Deze namiddag, rond vijf uur toen mijn laatste virtuele vergadering erop zat, trok ik mijn wandelschoenen aan (ik werkte vandaag thuis) en nam de onzichtbare mee voor een rondje Linge. Onderweg zag ik enkele bomen die ofwel met de bijl omgehakt waren, ofwel door een bever omvergeknaagd. Zou het kunnen? Een bever in de Linge? Misschien ligt er binnenkort wel een dam voor onze deur.
Een kleine kilometer verder stond een uitkijkstoel op hoge poten in het riet. Zo te zien al langer dan vandaag, maar eerlijk gezeg had ik dit kunstwerk nog niet eerder opgemerkt. De bevers blijkbaar ook niet. Tenzij het hout met beverafwerend materiaal is behandeld. Dat zou natuurlijk ook kunnen.
Om mijn bijbelkennis wat bij te spijkeren lees ik regelmatig een stukje in dit ‘boek der boeken’.
Als Laban het huis verlaat om zijn schapen te gaan scheren, neemt Jakob met zijn gezin van de gelegenheid gebruik en ze vertrekken stiekem met een groot gevolg naar zijn vader Isaak in Kanaän. In de gauwigheid steelt Rachel ook nog even de godenbeeldjes van haar vader Laban.
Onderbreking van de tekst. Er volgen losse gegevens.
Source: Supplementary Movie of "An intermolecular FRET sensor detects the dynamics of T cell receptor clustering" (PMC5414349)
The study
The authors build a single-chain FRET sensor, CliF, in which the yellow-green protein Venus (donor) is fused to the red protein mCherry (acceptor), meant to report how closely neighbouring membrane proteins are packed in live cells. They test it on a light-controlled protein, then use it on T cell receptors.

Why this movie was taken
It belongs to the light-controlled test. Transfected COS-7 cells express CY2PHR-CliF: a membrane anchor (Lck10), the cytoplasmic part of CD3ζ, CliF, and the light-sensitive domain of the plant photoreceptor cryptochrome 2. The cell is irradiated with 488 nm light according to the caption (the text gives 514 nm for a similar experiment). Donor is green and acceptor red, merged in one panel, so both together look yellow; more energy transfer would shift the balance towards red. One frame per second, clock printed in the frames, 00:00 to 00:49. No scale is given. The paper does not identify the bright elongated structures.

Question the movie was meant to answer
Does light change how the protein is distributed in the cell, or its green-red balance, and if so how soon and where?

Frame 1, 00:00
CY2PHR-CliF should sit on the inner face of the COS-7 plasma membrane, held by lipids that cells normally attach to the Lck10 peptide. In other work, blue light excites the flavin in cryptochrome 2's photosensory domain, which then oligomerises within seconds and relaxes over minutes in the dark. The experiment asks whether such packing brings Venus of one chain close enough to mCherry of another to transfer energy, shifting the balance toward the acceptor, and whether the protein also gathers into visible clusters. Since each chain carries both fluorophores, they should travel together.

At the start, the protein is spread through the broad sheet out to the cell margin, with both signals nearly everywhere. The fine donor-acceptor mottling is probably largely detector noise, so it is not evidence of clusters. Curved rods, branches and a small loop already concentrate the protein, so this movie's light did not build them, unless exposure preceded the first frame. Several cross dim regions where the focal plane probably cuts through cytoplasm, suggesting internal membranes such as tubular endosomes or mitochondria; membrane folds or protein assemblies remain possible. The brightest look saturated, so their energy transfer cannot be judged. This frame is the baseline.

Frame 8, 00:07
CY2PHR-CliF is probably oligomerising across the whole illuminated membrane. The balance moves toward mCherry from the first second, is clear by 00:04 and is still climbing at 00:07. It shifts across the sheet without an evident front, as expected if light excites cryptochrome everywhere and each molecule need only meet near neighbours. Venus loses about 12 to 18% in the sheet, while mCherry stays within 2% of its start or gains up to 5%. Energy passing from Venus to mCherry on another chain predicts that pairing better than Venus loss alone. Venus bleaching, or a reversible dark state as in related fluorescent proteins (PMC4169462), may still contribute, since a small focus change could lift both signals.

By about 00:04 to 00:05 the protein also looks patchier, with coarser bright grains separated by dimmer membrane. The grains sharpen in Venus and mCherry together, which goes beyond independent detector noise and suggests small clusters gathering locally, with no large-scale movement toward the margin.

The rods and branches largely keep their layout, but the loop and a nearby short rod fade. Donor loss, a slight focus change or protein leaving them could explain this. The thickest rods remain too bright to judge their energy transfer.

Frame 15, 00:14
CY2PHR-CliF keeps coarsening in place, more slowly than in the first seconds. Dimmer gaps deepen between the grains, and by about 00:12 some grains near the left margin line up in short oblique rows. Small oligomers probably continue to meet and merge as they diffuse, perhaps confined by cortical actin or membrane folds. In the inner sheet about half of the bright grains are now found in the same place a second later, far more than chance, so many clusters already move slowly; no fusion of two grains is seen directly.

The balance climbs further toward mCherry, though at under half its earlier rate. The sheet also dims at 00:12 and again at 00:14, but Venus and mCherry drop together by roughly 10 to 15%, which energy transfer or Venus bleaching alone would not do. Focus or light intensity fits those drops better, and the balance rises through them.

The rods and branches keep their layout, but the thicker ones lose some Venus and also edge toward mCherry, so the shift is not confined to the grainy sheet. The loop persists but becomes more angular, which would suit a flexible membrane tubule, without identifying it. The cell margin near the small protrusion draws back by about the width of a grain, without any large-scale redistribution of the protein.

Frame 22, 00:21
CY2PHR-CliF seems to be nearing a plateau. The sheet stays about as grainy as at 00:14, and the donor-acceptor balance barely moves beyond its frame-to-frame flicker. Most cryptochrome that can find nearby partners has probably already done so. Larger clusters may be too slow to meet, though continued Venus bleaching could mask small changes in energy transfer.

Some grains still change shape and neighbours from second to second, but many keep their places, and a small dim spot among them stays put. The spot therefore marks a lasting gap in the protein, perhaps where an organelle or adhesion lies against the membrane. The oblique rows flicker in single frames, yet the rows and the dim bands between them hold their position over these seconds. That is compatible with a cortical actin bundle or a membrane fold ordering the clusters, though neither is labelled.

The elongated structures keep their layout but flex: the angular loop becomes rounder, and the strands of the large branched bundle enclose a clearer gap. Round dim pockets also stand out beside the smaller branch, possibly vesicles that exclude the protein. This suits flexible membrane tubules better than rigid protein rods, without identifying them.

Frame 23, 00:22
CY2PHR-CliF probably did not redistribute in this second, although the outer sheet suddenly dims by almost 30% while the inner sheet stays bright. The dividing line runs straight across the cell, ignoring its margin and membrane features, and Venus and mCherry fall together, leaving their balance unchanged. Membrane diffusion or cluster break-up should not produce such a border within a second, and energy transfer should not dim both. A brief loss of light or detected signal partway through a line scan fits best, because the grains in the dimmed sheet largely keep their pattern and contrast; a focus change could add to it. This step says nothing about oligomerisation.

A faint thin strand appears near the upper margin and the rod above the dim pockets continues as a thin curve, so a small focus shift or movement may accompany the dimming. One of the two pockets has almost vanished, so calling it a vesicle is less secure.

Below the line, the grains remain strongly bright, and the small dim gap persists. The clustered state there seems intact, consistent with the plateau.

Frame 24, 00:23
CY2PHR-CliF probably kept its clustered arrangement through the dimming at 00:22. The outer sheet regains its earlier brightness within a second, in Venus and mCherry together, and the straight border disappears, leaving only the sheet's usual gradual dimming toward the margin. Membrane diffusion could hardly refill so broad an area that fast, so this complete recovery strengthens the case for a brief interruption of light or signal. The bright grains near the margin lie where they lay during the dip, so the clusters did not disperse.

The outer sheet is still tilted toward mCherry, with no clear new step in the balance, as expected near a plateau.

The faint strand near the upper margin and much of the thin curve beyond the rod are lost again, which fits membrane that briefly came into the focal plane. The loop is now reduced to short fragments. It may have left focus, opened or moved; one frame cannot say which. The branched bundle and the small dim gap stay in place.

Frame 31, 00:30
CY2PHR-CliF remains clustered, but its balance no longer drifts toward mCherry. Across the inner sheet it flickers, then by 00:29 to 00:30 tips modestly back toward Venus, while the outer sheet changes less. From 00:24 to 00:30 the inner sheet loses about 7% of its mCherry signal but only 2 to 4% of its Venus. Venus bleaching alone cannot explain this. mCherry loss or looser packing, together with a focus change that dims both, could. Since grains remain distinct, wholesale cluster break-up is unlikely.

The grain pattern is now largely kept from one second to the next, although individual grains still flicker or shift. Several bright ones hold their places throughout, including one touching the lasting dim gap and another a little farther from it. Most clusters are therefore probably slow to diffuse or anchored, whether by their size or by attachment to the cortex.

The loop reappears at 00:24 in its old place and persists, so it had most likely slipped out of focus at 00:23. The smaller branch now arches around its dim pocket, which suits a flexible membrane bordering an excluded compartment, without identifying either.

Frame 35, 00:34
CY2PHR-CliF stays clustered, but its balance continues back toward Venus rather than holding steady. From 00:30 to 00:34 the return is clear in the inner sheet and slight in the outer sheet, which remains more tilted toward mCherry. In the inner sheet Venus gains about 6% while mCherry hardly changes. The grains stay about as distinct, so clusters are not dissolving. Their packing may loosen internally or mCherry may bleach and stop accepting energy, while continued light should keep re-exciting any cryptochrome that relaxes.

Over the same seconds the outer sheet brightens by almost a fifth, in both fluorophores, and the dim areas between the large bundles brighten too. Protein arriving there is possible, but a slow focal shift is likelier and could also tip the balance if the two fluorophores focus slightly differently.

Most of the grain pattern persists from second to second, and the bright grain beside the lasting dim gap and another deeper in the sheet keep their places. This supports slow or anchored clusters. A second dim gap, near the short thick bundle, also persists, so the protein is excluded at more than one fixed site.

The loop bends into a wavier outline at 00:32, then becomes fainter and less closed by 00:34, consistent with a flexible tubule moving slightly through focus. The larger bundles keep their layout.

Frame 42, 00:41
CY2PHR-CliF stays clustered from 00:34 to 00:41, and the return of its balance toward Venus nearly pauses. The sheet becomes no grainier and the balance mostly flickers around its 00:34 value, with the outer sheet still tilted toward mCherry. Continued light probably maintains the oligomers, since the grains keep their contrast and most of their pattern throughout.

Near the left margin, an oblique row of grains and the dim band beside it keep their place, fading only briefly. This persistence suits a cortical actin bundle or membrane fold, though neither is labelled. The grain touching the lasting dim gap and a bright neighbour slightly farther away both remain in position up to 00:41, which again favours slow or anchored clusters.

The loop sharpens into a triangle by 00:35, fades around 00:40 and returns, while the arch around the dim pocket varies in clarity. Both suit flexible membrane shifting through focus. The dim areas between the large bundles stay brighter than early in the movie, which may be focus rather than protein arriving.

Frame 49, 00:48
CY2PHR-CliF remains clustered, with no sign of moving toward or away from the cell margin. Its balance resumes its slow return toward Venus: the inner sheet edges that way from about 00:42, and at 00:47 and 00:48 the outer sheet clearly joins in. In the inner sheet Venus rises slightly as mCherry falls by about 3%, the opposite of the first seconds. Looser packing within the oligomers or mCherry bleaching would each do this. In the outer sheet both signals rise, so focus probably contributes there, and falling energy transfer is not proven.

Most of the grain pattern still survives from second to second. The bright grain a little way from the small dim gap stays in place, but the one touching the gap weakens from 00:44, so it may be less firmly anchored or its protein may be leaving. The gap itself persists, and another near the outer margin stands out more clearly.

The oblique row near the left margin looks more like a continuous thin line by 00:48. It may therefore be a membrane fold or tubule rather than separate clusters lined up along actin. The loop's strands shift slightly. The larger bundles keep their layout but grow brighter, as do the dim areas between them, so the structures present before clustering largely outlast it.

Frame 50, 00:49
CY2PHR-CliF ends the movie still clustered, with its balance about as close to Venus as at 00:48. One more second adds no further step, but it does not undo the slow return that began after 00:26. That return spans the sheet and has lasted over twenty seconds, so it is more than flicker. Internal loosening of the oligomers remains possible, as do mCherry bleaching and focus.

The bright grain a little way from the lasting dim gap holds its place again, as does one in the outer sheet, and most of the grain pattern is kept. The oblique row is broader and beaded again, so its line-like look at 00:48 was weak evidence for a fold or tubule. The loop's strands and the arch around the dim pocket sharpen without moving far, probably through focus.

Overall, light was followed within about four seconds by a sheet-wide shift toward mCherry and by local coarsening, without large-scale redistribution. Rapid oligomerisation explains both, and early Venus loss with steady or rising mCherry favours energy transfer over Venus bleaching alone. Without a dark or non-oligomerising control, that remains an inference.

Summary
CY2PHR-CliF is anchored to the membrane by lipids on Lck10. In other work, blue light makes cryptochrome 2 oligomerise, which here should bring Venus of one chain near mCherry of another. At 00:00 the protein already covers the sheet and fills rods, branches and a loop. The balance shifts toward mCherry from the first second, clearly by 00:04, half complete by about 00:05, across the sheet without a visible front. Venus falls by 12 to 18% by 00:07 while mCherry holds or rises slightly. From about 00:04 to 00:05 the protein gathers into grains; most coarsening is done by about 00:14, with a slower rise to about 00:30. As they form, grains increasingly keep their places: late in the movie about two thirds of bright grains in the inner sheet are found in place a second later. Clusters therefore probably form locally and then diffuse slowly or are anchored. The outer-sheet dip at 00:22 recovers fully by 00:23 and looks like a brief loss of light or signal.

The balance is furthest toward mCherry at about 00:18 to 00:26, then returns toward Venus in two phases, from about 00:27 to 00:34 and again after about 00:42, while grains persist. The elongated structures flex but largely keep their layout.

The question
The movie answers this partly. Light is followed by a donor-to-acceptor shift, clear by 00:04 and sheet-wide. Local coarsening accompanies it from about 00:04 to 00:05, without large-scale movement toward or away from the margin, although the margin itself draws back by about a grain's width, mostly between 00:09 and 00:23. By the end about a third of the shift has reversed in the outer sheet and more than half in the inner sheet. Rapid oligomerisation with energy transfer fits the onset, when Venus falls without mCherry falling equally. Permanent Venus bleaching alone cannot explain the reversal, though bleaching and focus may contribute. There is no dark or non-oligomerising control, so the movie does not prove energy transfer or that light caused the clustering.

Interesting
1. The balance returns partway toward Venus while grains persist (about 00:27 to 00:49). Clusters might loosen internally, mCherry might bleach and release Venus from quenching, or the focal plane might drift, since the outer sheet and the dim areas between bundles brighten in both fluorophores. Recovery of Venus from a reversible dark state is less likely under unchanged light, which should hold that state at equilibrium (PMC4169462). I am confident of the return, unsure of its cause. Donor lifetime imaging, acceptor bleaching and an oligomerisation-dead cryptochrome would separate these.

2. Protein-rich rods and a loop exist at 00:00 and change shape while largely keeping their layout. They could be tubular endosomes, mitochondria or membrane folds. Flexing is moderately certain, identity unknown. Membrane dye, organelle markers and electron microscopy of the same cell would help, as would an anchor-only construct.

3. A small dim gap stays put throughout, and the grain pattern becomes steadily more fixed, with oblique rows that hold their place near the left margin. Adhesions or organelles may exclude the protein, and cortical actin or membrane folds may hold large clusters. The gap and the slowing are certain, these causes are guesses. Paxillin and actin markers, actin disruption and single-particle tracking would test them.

Een zoveelste streek van wat binnen deze familie niet langer als een verrassing gezien mag worden. Want nogmaals voor de duidelijkheid, Laban is de broer van Rebekka, die op haar beurt de vrouw is van Isaak en de moeder van Jakob.
Het is pas na een paar dagen dat Laban erachter komt dat Jakob gevlucht is. Zonder aarzelen zet Laban de achtervolging in. Toen hij hen bijna had ingehaald verschijnt hem ’s nachts in een droom God, de HEER. Deze waarschuwt dat hij Jakob geen strobreed in de weg mag leggen. Je vraagt je af waarom.
Wanneer Laban dan eindelijk Jakob met zijn gevolg heeft ingehaald overlaadt hij hem met verwijten (waarbij hij misschien gemakshalve vergeten is hoe hij zelf Jakob diverse malen heeft bedrogen). Maar, zo voegt hij eraan toe, omdat God zich ermee bemoeit heeft zal hij verder niets doen. Alleen wil hij wel weten wie zijn godsbeeldjes heeft gestolen en waar ze zijn.
Jakob, die niet weet dat Rachel ze heeft ontvreemd, geeft aan dat Laban het hele kamp mag onderzoeken en als hij de beeldjes weet te vinden dat de dader niet in leven mag blijven. Laban gaat met zijn verwanten op zoek. Maar hoe goed ze hun best ook doen, nergens vinden ze beeldjes. Wanneer ze als laatste bij de tent van Rachel komen heeft die inmiddels de beeldjes verstopt in een kameelzadel waarop ze blijft zitten, omdat ze veinst ongesteld te zijn, terwijl haar vader alles overhoop haalt. Ook nu weer tevergeefs.